Guidelines for using snapshot diff-based replication
By default, Replication Manager uses snapshot differences ("diff") to improve performance by comparing HDFS snapshots and only replicating the files that are changed in the source directory. While Hive metadata requires a full replication, the data stored in Hive tables can take advantage of snapshot diff-based replication.
After every replication, the Replication Manager retains a snapshot on the source cluster. Using the snapshot copy on the source cluster, Replication Manager performs incremental backup for the next replication cycle.
- Source and target clusters are managed by Cloudera Manager 5.15 and higher.
- The source cluster must be managed by Cloudera Manager 5.15.0 or higher when the destination is Amazon S3 or Microsoft ADLS.
- Source and target CDH versions are 5.13.3 or higher, 5.14.2 or higher, and 5.15 or higher.

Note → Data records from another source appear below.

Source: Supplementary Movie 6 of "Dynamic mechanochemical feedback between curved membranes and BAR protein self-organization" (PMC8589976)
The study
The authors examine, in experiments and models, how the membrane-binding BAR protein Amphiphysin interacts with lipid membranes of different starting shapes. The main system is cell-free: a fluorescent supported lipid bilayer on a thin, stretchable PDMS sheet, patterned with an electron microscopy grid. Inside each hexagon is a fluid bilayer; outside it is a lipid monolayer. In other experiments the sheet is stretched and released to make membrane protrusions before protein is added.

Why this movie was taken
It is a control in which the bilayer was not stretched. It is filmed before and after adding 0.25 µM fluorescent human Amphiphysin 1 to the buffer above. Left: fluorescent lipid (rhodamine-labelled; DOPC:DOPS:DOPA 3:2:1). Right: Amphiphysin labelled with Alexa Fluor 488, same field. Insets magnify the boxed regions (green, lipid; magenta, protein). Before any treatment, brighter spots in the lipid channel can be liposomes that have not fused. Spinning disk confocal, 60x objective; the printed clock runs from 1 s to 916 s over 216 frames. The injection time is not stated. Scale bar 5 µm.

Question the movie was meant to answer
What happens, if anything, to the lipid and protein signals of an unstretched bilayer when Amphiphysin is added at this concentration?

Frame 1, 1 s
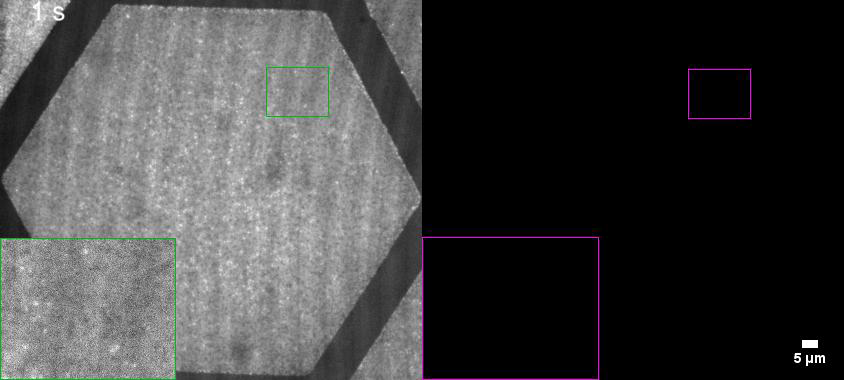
This is a reconstituted membrane with no cells: a fluid bilayer of DOPC, DOPS and DOPA fills each hexagon, adheres to PDMS and is bordered by a lipid monolayer. The DOPS and DOPA give it a negatively charged surface. Amphiphysin 1, known from other work as an endocytic N-BAR protein, forms crescent-shaped dimers whose positively charged concave face binds such lipids, while amphipathic helices insert shallowly into the facing leaflet. Sparse dimers can sense existing curvature; crowded ones can bend membrane and assemble into scaffolds on tubes. Because this bilayer was never stretched and released, it lacks the protrusions made by compression, so the control asks whether 0.25 µM protein binds and reshapes a nominally flat membrane, against the resistance of bending stiffness, tension and adhesion to the support.

At 1 s the membrane appears to be in its protein-free starting state. The bilayer is continuous and fairly even across the hexagon, brighter than the monolayer frame as expected for two labelled leaflets, and no tubes are resolved. Its small bright spots are probably unfused liposomes, which could offer Amphiphysin some ready-made curvature. The Amphiphysin channel is black throughout, including the close-up, so no bound protein is detectable; most likely it has not yet been injected.

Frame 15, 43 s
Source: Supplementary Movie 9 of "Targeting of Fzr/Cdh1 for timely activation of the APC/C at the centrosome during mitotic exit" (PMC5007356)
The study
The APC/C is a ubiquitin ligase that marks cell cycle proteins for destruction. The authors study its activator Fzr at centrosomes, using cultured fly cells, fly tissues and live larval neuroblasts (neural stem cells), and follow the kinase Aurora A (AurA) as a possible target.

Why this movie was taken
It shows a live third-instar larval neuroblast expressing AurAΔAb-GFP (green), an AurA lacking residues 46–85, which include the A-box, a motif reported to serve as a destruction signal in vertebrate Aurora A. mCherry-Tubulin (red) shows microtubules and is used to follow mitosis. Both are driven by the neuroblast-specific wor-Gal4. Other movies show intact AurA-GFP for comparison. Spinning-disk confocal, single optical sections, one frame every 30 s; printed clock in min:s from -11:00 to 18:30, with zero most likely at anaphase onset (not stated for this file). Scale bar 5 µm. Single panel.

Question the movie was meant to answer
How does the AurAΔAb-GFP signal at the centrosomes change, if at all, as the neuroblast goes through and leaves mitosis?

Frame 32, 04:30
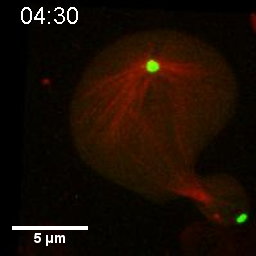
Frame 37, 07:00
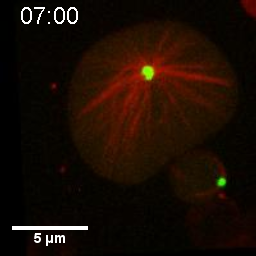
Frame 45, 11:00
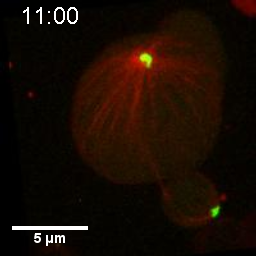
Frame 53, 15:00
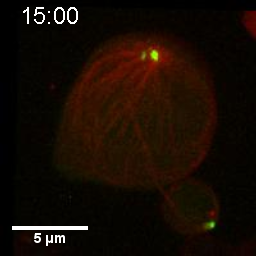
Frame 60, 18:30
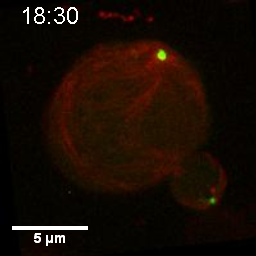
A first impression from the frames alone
The neuroblast centrosome goes from hooked to two unequal spots, and only one loses AurAΔAb-GFP. Seen: a lobed then hooked spot (07:00-10:30) resolves at 13:00 into a bright compact spot and a dimmer, irregular, more tubulin-tinted one about 0.6 µm away. The dim spot drifts off and is barely detectable by 18:30, while its neighbour stays bright. Established: in neuroblasts the mother centriole sheds pericentriolar material and leaves, while the daughter keeps its aster. Inference: AurA is lost from one centriole at a time, by a local mechanism that still works without residues 46-85. The tubulin tint may only be overlap with the fan.

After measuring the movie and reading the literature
One of two stem-cell centrosome spots loses Aurora A
After this one fly neural stem cell divides, its centrosome separates into two spots, and the altered Aurora A kinase fades from one within about five minutes while the other stays at the brightness limit of the image, which fits the known way these cells strip one of their two centrioles.

Not testable here: whether each spot holds a centriole, which is mother or daughter, whether AurA is destroyed or released, and what lies above or below the plane. There is no centriole marker and no stack.

When a fly neuroblast leaves mitosis, its one centrosome gives rise to two with different fates: one keeps its pericentriolar material and stays apical, the other is stripped and moves away. The first reader saw the AurA-deltaAb-GFP spot turn hooked, split, and fade on one side.

That is in the pixels. At 13:00 the body resolves into two spots 0.56 um apart. The dim one falls from 127 grey levels above cytoplasm to 67 at 15:30, 30-41 at 16:00-17:00, and near background by 18:30; its neighbour stays at 224-233. The neighbour is clipped, though its area holds at 53-70 px. The whole body had already shrunk before the split, so one-sided loss is shown only afterwards. The red tint is lack of green. Focus is the main worry, because the other centrosome vanishes and returns in this single-section movie.

Among five AurA cells, the split with one-sided loss is clear in two (this one and Spd2-DK), suggestive in two (fzr RNAi, control) and absent in one (Spd2-WT rescue). Spd2-DK is the best repeat: unclipped, ratio 0.92-0.98 falling to 0.19-0.24, dim partner still visible in red. Yet its red also falls and its bright spot dips to 117 before recovering. GFP-Fzr shows two similar spots at late exit.

The best reading is ordinary neuroblast biology seen through AurA: one centriole, presumably the mother, is stripped and AurA goes with its material. Mother shedding is published (PMC7433902), and the source group later reported unequal AurA on the two interphase centrosomes of fixed neuroblasts (PMC10074082). The source paper prints the doublets in Fig. 6c and 6e without comment in the figure or the passages read, and plots one apical value per cell. The split may contribute to those curves; that is inference.

The claim of a 'local mechanism that works without residues 46-85' outruns the data: one AurA-deltaAb cell shows that a spot can fade without the A-box, not how. A two-step model, shared then one-sided, is possible but weakly supported. What is left as new is a live view of one-sided loss of an A-box-deleted AurA, in one cell. Stacks with Centrobin, Asl and unsaturated GFP would decide.

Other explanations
1. Dim spot leaves the optical section, as sole cause: about 18%. For: single sections, proven drop-out of the other centrosome, cell reshaping. Against: stepwise fading over about 8 frames beside a constant neighbour, and the Spd2-DK pair with red still present. Test needed: stacks; cannot be run on these files.
2. Dim spot is a shed PCM fragment without a centriole: about 15% (overlaps with the best reading, since PCM is shed in both). For: irregular shape and two specks at frame 57. Against: discrete paired spots in Spd2-DK and GFP-Fzr. Test needed: a centriole marker; not available.
3. A-box-dependent destruction on one centriole only: about 5%. Against: the A-box is absent here, and the clear repeat is Spd2-DK. Other degrons or residual Fzr not excluded.
4. Bleaching, saturation or display: under 3% for the dim spot; saturation does hide loss in the bright spot.

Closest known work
Nearest: PMC10074082 (opened; same group, 2023). In fixed control and Spd2-WT rescue interphase neuroblasts AurA, Spd2, Cnn and gamma-tubulin are unequal between the two centrosomes while Asl is equal. Same: AurA asymmetry. It partly cuts against my best repeat, since Spd2-DK reduces Spd2 and gamma-tubulin asymmetry there (Cnn unaffected; AurA result in Spd2-DK not stated in the passage read).
PMC7433902 (opened; 2020): mother sheds MTOC activity and moves away in early interphase; no AurA time course in the passages read.
PMC5007356 (source): unlabelled doublets only.
Rebollo 2007, Rusan and Peifer 2007, Conduit and Raff 2010, Januschke 2011: cited in PMC10074082, not opened.
Left as new: the live course of the split and one-sided loss for an A-box-deleted AurA, in one cell.

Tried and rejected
Extra tubulin at the dim spot: rejected. Bleaching: rejected by the unchanged neighbour. The automated pair finder resolves the pair throughout Spd2-DK, but in control only in frame 24 (ratio 1.00), and in fzr RNAi finds no pair except faint peaks at 0.05-0.06 of the main spot in the last two frames; those two movies therefore rest on enlarged views and are counted as suggestive only. Loss from the bright spot in the main movie: not measurable, clipped. Earlier wording that the retained Spd2-DK spot 'does not dim' is withdrawn: it dips to 117 and recovers.

You must follow the below guidelines to use snapshot diff-based replication efficiently in replication policies:
- The source and target clusters must be managed by Cloudera Manager 5.15.0 or higher.

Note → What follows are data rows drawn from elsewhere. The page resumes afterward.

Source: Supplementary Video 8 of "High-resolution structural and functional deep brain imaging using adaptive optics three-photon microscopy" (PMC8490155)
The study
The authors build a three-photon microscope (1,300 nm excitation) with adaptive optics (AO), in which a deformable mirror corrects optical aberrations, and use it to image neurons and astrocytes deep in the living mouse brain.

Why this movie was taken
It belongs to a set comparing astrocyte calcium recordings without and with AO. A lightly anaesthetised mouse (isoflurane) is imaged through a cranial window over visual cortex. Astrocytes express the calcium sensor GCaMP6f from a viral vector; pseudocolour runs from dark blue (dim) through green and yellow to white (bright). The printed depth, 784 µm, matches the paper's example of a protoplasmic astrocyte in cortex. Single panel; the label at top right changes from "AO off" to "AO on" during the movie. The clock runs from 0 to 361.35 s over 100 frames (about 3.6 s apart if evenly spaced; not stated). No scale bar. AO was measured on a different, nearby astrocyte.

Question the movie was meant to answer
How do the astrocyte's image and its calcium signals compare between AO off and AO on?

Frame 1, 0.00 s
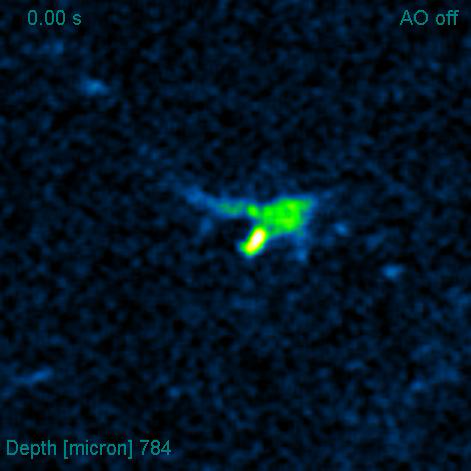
A protoplasmic astrocyte sits 784 µm down in the visual cortex of a living, lightly anaesthetised mouse, probably in the deep layers. Such cells normally send out thick branches that divide into a dense mesh of fine leaflets around synapses, with endfeet on vessels. They fire no action potentials; in other work, transmitters such as noradrenaline act through Gq-coupled receptors and IP3 to release calcium from the ER, producing slow, seconds-long rises in the soma, while smaller, faster events arise locally in processes. Isoflurane is known to dampen this activity. GCaMP6f brightens when it binds calcium, so the movie asks how much of that signalling, and of the cell's structure, becomes readable once tissue aberrations are corrected.

For now, with AO off, the soma and its thickest branches are all that clearly emerge. The soma is moderately bright, one short, stout process beside it is by far the brightest part, and a longer branch fades with distance. That process may hold locally raised calcium, but one frame cannot separate this from more sensor or more cytoplasm in focus. The leaflet mesh is unresolved, and the faint isolated spots could be pieces of this cell's branches or of neighbours crossing the focal plane.

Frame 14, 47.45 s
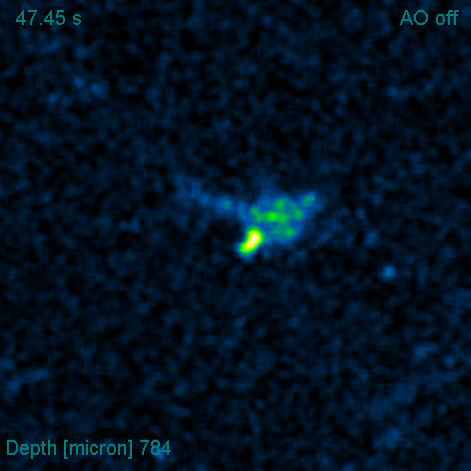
The astrocyte shows no calcium transient over these 47 s; after about 15 s its GCaMP6f signal sags slowly instead. The soma loses roughly a third of its signal by 47 s and the longer branch fades with it, which could be somatic calcium relaxing from a modestly raised level, or a slight change of focus. A brief dip near 7-11 s is different: the soma and the short process beside it dim together and recover by 15 s, as a momentary movement of the tissue would cause. The soma's changing patches are near the noise and should not be read as calcium microdomains.

The short process otherwise stays the brightest part. GCaMP6f releases calcium within about a second, and local astrocyte events typically last seconds, so a single brief transient is now an unlikely explanation. More sensor-filled cytoplasm in focus is probably the simplest one, though sustained raised calcium remains possible. Some faint isolated spots return at the same sites, which suggests real processes near the detection limit. Quiet signalling fits isoflurane, but with AO off small events in fine branches could go unseen.

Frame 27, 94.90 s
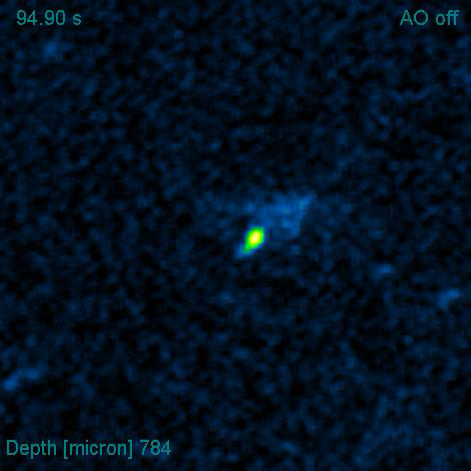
The astrocyte's soma loses nearly half of its remaining GCaMP6f signal over these 47 s. The fall is steepest between about 50 and 62 s, pauses, and resumes from about 80 s; a thin strand along the upper edge lingers until about 91 s, then sinks into a faint haze. The longer branch fades by a similar fraction.

One reading is that soma and branch calcium is relaxing together, as slow somatic signals do over tens of seconds. The other is axial drift, so that the plane now cuts the cell's margin. Most thin processes elsewhere in the field stay visible at the same sites, although one weakens. Thin processes should leave the plane before a thick soma does, so a large drift is unlikely and falling calcium becomes the stronger reading, with slight defocus contributing.

The short process is not fully independent: it dims by about a third while remaining by far the brightest part. Bleaching therefore cannot be excluded from that control alone. Its weaker fall could mean separately controlled calcium, or a calcium-insensitive deposit such as aggregated sensor or autofluorescent lipofuscin that is slightly defocused.

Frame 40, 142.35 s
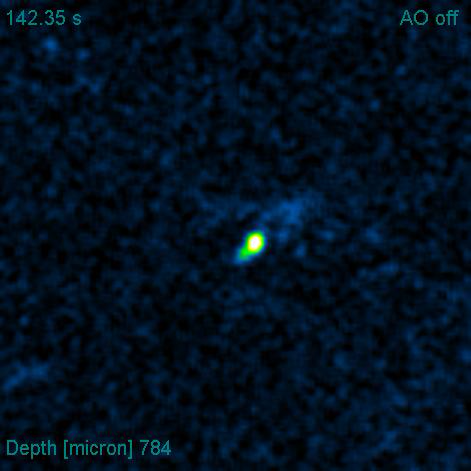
The astrocyte's soma drifts a little lower still. Its GCaMP6f signal loses roughly another third and remains a faint, patchier haze, with no somatic calcium rise in nearly 50 s. A large transient lasting tens of seconds would have been hard to miss, so the cell body is probably near resting calcium. Neighbouring processes mostly remain at their sites, so the plane has probably not moved far, although a small offset may add to the dimness.

The short process goes the other way. It is dim near 102 s and again near 113 s, with a brighter frame between them, then from about 124-128 s holds a core at the display ceiling and a clearer tail. Soma and short process had been falling together; here they part. A local calcium rise could do this, and in other astrocytes processes often signal without the soma. But its outline and position also shift slightly, so motion that brings more of it into focus is at least as likely. A calcium-insensitive deposit could brighten the same way, so that possibility stands.

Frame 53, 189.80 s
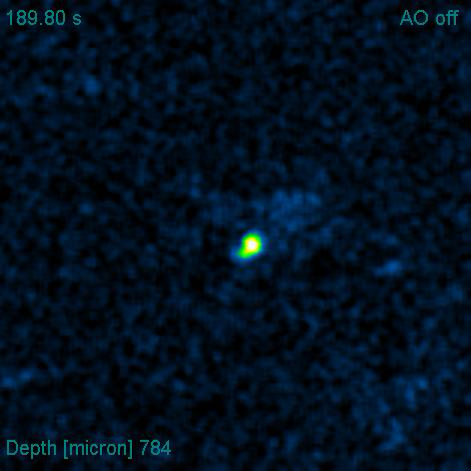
The astrocyte stays quiet at the soma. Its GCaMP6f signal remains a faint, shifting haze, extending the period without a clear somatic calcium rise to about 100 s. That fits isoflurane-dampened signalling, though modest changes in so dim a soma could be missed.

The short process changes without settling into a transient. It lengthens toward the soma near 150 s, and most clearly at 164 s, when a thin bar reaches toward the cell body while its core is weaker; by 171-182 s it is compact with a large bright core. At 186 s a separate small spot appears between it and the soma for one frame, and it ends rounder. Calcium could rise and fall this fast, but brightness and outline change together, which is better explained by a tilted structure moving slightly through focus or shifting during the scan. A stout branch would not remodel and recover within one frame. The bar at 164 s and the spot at 186 s lie on the same path, modestly favouring a thin process between the short process and the soma, without excluding a compact deposit.

A faint process on the far side of the soma recurs near one site, probably a real branch near the plane.

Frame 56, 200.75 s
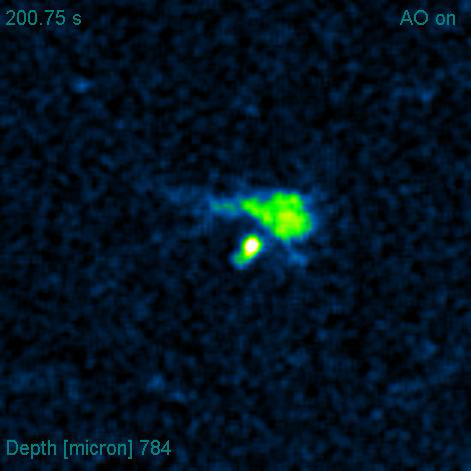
The astrocyte's soma re-emerges before the correction is applied, at the moment the plane itself shifts. Its GCaMP6f signal rises from haze to scattered patches at 193 s and a fuller, uneven body at 197 s, both with AO off. At 193 s, within one frame, a process beyond the soma that had persisted for over three minutes disappears and another, distant from the cell, appears. A thin process does not retract that fast, so the focal plane has probably stepped axially, and this return of the soma cannot be credited to calcium alone.

With AO on at 200.75 s, the soma becomes a filled, well-bounded body tapering into its main branch, with a fine process below it. Three-photon signal scales with the cube of focal intensity, so a tighter focus can raise it steeply without any calcium change. Yet most other processes in the field do not brighten, and the side branches and leaflet mesh around this cell are still not seen. Correction alone therefore reveals little new arbor at this instant, and the soma's jump probably mixes refocusing, correction and beginning calcium release.

The short process hardly changes, but its core is at the display ceiling. A dark gap now separates it from the soma; any connection must lie outside this plane.

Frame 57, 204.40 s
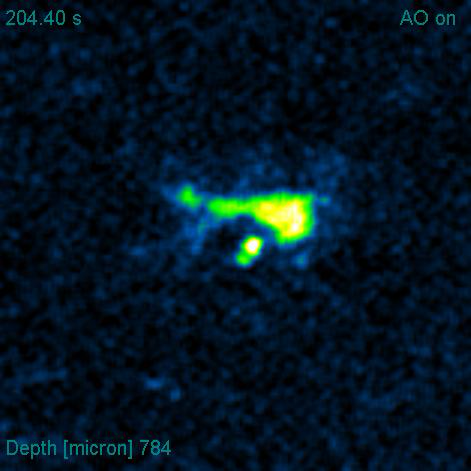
The astrocyte now probably releases calcium in its soma and main branch. Within 3.65 s the GCaMP6f signal climbs by about half again throughout the soma, and the main branch brightens into a continuous thick process with a bright segment beyond it. AO is on in both frames, although in a companion recording (Supplementary Video 9) some structures needed a second frame to reach full brightness after the switch, so residual settling could add to this step. It cannot easily be all of it: other processes in the field do not brighten together, and the plane has not visibly shifted again. IP3-driven ER release fits a rise this fast and this extensive.

The order points outward. The soma and near branch are already close to a bright filled state, whereas a fine side branch and a faint halo of probable leaflets around the cell are only starting to emerge. Calcium release that begins near the soma and spreads into the arbor would look like this.

The short process keeps a clipped core while its tail brightens slightly, so it cannot show whether it shares the rise.

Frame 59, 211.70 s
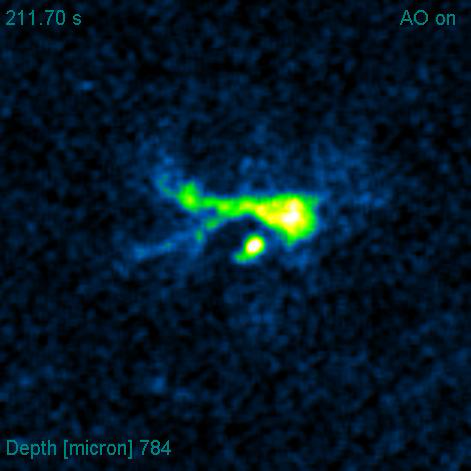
The astrocyte's calcium rise, probably IP3-driven, holds in the soma and spreads outward through the arbor. The soma stays near its peak over these 7 s while the GCaMP6f signal keeps climbing farther out: the main branch peaks near 208 s, its distal segment is still rising at 212 s, and the diffuse mesh around the cell passes half of its rise at about 208 s, some 4-8 s after the soma. The correction has been on throughout and other processes in the field stay steady, so a delayed, centrifugal rise is better explained by calcium than by AO or refocusing. In awake hippocampus astrocyte signals more often travel the other way, from fine processes to soma (PMC11089000).

The main branch joins the bright segment beyond it, showing that both belong to one process, and a fine twig emerges past that segment. The side branch, a faint stub at 204 s, is traceable much farther by 208 s. A branch would not grow this fast; GCaMP6f is revealing existing cytoplasm as calcium reaches it. The mesh surrounds most of the cell, as the leaflets of one protoplasmic astrocyte should.

The short process keeps its clipped core and remains uninformative about calcium.

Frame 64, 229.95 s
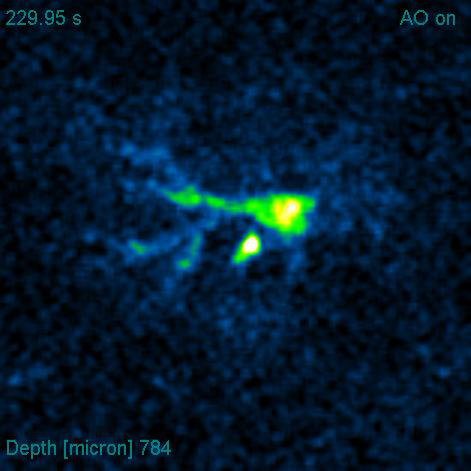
The astrocyte's calcium rise has reached its outermost mesh just as the soma begins to clear. The soma holds its strong GCaMP6f signal until about 219 s, then contracts unevenly, and by 230 s the main branch is thinner and dimmer. The diffuse mesh is still filling in until about 215 s and at its outer edge remains high at 230 s, so the periphery lags and outlasts the cell body. A somatic plateau of about 15-20 s with a gradual fall fits ER release followed by SERCA reuptake and extrusion, as known from other astrocytes. Other processes in the field do not follow this course, and the short process keeps its clipped core, so a general loss of excitation is unlikely.

The side branch proves to be forked: a second arm shows from 215 s. Both arms fade around 222 s and then return, and at 230 s spots near their ends outshine the dimmer shared base. Together with the lingering mesh, this supports calcium outlasting the proximal decline in the distal arbor, although slight focus changes probably add the frame-to-frame flicker. A small process below the soma is seen most clearly near 222-226 s, as some motion would cause.

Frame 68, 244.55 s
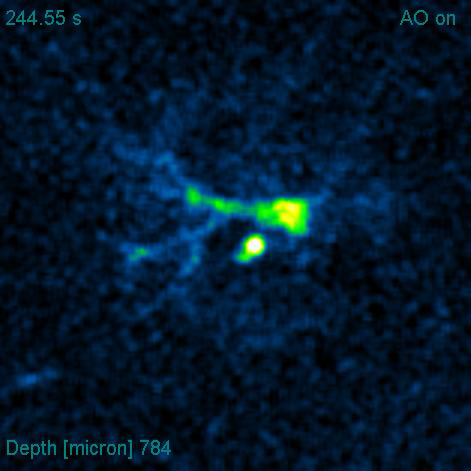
The astrocyte's soma continues its slow, partial decline. Its GCaMP6f signal falls from 230 to 241 s and then levels off; by 245 s it has lost about a third of the plateau, yet the cell body remains far brighter than the faint haze it was before AO. A gradual fall fits calcium being cleared by SERCA and plasma-membrane pumps over tens of seconds, well beyond GCaMP6f's own decay. The soma also loses its tapering far corner by 245 s, so a small focus change may contribute. The short process keeps its clipped core, with only a slight shrinkage at the end.

The diffuse mesh lags behind. Its outer part was strongest around 222-237 s, when the soma was already falling, and is only now starting to fade. That delay mirrors its late arrival and supports calcium, rather than a single change of focus, as the cause of both.

The forked side branch persists, and its shared base now joins the main branch more clearly. The spot on its nearer arm fades and returns between frames, while the farther one stays near one site, perhaps a thicker piece of cytoplasm. No separate distal transient stands out from the flicker; these spots mainly reveal anatomy.

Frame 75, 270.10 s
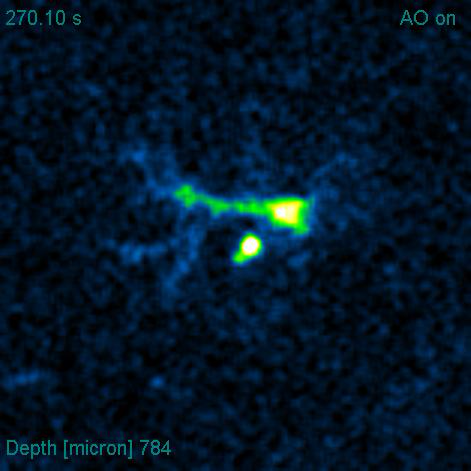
The astrocyte's soma stops declining and settles at an intermediate level, while its outer mesh now clears. The soma's GCaMP6f signal dips slightly around 252 s, stays nearly flat through 266 s and ends with a brighter core at 270 s; that final brightening is one frame, so it is not yet a second transient. The diffuse mesh, which had lagged, loses roughly a third more over the same period and retreats toward the cell. Calcium is therefore probably still relaxing in the fine arbor after the soma has levelled off. What remains in the soma could be sensor-filled cytoplasm made visible by correction and better focus, or incompletely cleared calcium. The short process keeps its clipped core, and other processes in the field do not fade, so excitation is probably stable.

The main branch thins at 252 s and is continuous again by 266 s. In the forked side branch, the farther arm's spot fades after 248 s, whereas the nearer arm is traceable over a longer stretch by 263-266 s. These opposite changes could reflect local calcium, but a slight tilt of the plane is likelier, and they make it less secure that the farther spot marks thicker cytoplasm. A fine process also recurs from the soma's far corner, probably real anatomy.

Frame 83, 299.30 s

- The source and target clusters must run CDH version 5.15.0 or higher, 5.14.2 or higher, or 5.13.3 or higher.
- The HDFS snapshots must be immutable.
- The snapshot root directory must be set as low in the hierarchy as possible.
- To run the job, the user must be a super user or the owner of the snapshottable root. This is because the run-as-user (specified in the replication policy) must have the required permissions to list the snapshots.
- The paths from both source and destination clusters in the replication policy must be present under a snapshottable root, or must be snapshottable.
- All the HDFS paths for the tables in a database must be snapshottable or
under a snapshottable root for a Hive replication policy to replicate the database
For example, if the database being replicated has external tables, all the external table HDFS data locations should be snapshottable. This is because if the external table locations are not snapshottable, Replication Manager does not generate a diff report. The Replication Manager needs a diff report to use the snapshot diff feature.
- What do I do when snapshot diff-based replication fails because an encrypted subdirectory exists in the source data?
- To resolve this issue, create an exclusion regex in the replication policy to exclude the subdirectory during replication. Create another replication policy to replicate the encrypted subdirectory.
- During what circumstances does the Replication Manager initiate a complete data replication?
- Replication Manager initiates a complete replication for the following
- When you do not choose Abort on Snapshot Diff
Failures (when you create a replication policy in
Replication Manager) and errors appear during the replication
In this case, the Replication Manager continues to replicate and performs a complete replication after it encounters an error.
- When one or more of the following parameters that you set
in the replication policy changes:
- Delete Policy
- Preserve Policy
- Target Path
- Exclusion Path.
- When a change in the target directories is detected.
Replication Manager ensures that the next HDFS snapshot replication is a complete replication.
- When you do not choose Abort on Snapshot Diff Failures (when you create a replication policy in Replication Manager) and errors appear during the replication process.